* [Exercise]: Your task is to tally the lines of the listing containing the word "intestinal" and report the figure alone.
=== Section Start ===
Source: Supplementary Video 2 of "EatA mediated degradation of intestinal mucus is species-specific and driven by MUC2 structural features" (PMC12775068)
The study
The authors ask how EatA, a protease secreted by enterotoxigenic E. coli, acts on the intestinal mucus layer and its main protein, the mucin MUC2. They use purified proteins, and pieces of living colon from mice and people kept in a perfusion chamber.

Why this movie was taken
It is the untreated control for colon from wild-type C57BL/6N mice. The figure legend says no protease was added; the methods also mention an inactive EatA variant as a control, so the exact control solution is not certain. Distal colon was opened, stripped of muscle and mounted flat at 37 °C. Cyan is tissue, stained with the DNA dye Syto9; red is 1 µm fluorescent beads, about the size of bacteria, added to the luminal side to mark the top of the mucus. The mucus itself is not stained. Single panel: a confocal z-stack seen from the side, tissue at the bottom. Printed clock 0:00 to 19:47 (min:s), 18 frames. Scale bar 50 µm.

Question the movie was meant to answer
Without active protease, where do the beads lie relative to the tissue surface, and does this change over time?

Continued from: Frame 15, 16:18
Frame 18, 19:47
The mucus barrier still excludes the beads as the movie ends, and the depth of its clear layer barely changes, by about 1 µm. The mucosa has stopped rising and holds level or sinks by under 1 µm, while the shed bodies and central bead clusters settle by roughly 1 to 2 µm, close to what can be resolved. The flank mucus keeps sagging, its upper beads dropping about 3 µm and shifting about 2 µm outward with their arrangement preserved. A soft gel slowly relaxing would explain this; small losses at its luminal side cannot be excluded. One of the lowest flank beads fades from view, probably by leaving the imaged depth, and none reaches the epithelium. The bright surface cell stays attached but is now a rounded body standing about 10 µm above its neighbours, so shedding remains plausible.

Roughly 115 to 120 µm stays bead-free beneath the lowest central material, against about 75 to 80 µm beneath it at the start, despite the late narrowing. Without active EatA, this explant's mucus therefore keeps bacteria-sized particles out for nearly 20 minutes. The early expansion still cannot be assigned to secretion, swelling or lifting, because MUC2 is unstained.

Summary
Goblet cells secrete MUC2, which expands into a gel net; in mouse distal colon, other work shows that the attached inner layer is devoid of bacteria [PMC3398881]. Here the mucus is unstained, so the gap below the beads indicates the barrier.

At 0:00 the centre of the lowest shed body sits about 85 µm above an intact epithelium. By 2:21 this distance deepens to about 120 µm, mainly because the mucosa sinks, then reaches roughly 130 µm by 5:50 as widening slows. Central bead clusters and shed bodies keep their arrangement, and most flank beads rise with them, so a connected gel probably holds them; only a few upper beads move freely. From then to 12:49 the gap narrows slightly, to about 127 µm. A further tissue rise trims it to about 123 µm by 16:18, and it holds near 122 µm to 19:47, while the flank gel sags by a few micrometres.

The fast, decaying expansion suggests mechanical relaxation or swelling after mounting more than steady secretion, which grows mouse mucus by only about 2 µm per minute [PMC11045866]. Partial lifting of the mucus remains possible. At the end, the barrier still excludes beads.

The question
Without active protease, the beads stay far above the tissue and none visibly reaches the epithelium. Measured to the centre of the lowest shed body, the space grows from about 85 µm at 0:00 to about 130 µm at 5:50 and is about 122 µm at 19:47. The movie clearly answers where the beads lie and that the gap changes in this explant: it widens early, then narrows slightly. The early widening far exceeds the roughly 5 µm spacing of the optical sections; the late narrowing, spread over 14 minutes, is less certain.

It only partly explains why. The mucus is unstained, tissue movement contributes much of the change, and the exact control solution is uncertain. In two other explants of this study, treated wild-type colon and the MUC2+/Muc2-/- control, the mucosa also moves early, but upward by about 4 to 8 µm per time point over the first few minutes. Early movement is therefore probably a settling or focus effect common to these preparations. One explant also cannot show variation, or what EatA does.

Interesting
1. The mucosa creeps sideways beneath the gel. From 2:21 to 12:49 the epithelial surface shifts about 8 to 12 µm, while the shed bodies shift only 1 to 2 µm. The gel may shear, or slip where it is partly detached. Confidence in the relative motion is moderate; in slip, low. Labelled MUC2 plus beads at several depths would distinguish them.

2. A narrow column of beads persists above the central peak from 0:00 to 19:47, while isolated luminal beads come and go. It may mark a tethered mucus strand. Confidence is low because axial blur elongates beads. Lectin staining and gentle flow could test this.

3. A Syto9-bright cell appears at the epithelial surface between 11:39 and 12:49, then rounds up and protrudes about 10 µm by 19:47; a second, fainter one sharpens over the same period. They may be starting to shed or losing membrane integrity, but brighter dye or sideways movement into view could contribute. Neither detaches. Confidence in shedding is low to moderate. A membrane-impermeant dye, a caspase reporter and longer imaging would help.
=== Section End ===
=== Section Start ===
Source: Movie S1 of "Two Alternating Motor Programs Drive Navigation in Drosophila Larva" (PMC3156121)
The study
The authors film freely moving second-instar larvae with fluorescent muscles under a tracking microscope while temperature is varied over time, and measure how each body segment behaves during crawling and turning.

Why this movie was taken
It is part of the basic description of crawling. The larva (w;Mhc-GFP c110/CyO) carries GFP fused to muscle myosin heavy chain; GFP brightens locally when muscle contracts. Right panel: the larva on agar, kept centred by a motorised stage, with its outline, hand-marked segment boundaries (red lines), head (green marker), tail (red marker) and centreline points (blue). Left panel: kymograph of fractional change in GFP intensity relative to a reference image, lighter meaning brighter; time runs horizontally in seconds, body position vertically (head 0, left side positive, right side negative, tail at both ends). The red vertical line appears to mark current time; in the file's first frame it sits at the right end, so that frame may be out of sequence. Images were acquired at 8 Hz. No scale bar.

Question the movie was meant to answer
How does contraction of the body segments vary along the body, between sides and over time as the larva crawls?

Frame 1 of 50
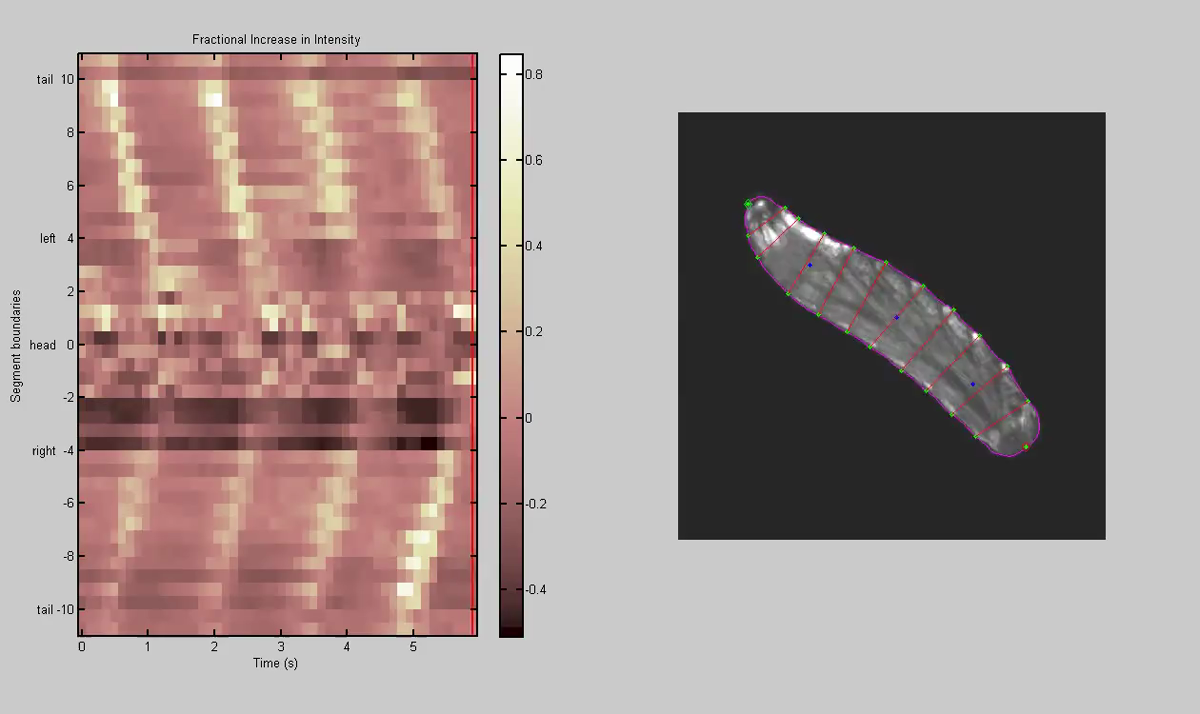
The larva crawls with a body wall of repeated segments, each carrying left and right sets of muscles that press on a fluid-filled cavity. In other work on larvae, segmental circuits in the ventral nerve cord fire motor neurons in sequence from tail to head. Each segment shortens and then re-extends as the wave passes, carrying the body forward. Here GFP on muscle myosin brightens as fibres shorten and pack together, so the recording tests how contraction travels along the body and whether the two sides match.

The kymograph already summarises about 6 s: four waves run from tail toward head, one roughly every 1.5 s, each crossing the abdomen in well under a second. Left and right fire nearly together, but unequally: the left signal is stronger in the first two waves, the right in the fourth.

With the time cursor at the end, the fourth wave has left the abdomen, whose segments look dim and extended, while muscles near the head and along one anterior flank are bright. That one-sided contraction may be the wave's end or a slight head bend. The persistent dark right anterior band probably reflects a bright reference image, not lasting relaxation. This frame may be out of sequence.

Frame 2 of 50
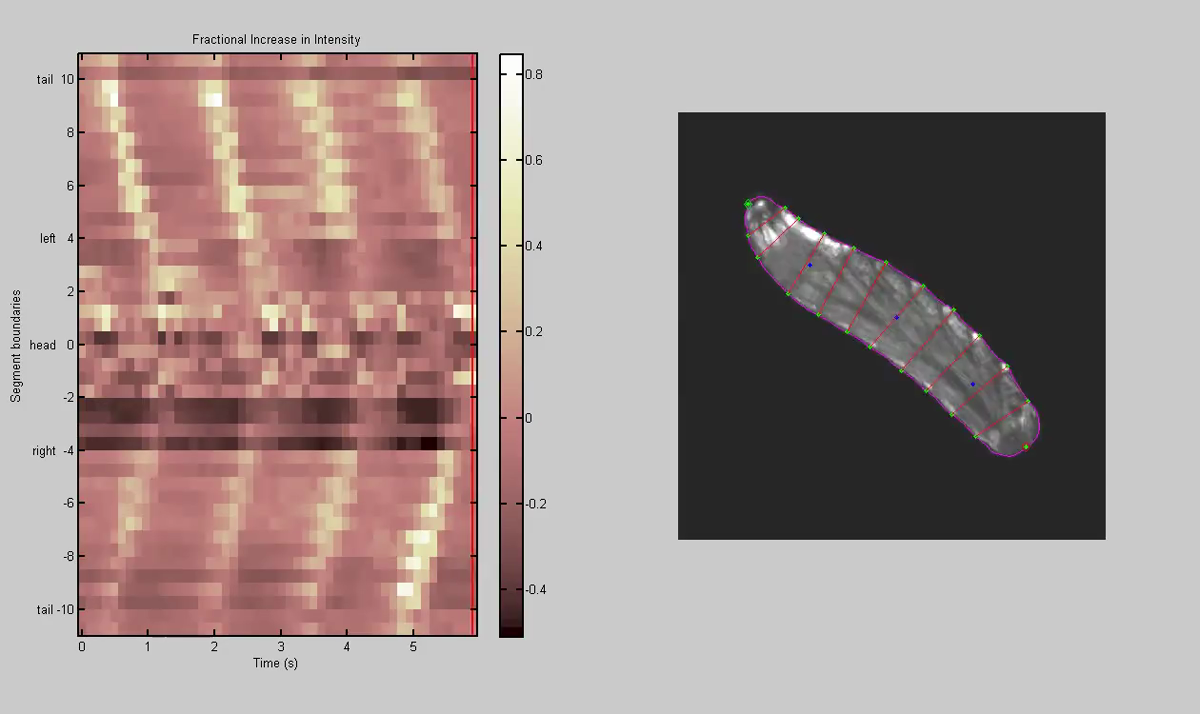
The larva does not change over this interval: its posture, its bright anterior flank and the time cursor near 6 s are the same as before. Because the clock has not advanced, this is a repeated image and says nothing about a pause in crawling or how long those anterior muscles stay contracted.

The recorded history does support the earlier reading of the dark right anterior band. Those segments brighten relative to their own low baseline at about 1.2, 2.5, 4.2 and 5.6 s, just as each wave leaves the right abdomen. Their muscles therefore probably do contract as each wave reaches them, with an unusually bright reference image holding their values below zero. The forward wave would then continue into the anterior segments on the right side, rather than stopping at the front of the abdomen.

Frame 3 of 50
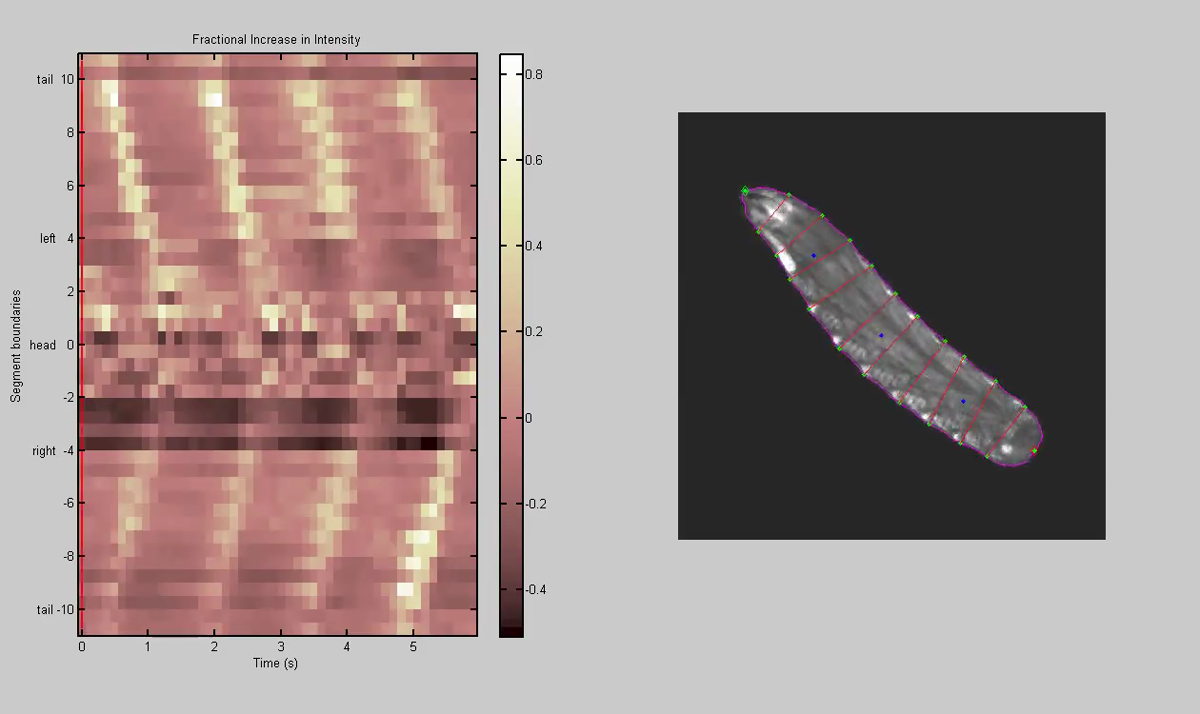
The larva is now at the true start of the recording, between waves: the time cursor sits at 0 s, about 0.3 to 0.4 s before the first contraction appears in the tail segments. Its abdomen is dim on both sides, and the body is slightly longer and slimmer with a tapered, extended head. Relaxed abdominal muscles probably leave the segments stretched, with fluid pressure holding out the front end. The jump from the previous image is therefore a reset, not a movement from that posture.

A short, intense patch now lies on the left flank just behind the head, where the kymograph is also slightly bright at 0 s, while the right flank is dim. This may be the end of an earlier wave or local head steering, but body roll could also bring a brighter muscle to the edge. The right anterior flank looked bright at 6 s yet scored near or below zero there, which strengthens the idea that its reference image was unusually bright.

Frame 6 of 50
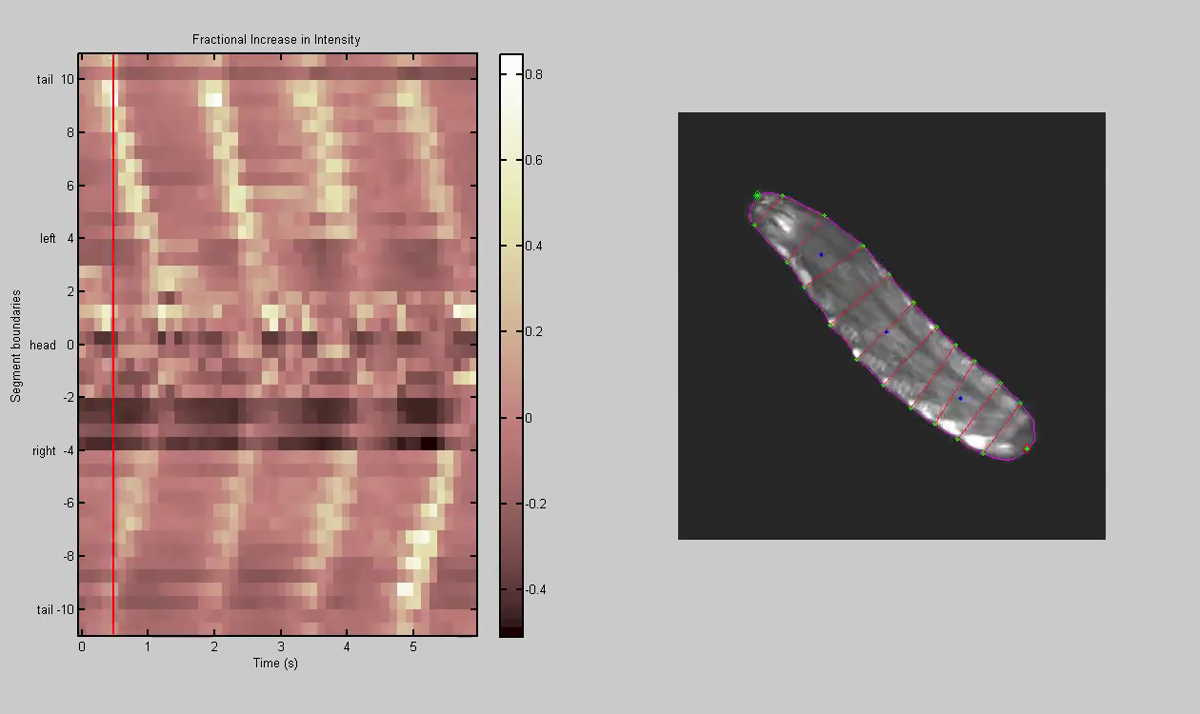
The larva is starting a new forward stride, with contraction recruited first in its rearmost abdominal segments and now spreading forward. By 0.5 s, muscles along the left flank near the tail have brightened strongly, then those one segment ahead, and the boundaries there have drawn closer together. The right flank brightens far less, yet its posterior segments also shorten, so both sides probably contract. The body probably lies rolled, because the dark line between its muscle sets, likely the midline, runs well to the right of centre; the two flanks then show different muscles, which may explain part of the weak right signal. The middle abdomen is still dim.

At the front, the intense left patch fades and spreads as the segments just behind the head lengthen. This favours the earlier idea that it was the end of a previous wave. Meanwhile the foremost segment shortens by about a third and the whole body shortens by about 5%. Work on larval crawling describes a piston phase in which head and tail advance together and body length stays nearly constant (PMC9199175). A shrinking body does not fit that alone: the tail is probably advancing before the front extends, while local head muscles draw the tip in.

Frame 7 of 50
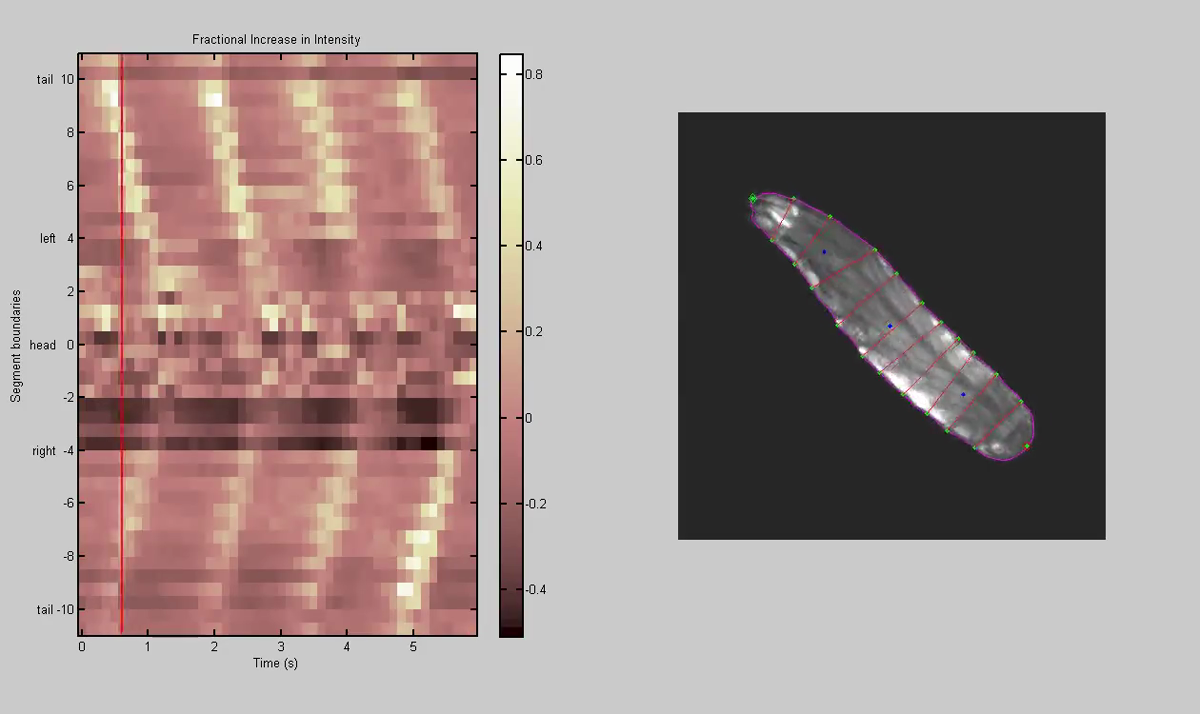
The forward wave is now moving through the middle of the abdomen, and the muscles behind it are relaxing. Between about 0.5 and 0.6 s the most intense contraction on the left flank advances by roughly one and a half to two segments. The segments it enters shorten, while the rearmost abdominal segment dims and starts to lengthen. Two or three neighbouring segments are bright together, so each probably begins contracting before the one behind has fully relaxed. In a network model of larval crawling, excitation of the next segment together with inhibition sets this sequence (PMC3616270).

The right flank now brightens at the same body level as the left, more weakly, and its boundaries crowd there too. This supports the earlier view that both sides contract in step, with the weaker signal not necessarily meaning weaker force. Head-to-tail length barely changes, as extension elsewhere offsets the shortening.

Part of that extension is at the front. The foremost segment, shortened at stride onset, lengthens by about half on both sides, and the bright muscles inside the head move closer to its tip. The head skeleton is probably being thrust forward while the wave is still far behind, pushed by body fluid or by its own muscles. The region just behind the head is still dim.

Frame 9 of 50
=== Section End ===
* [Output of the exercise]: 2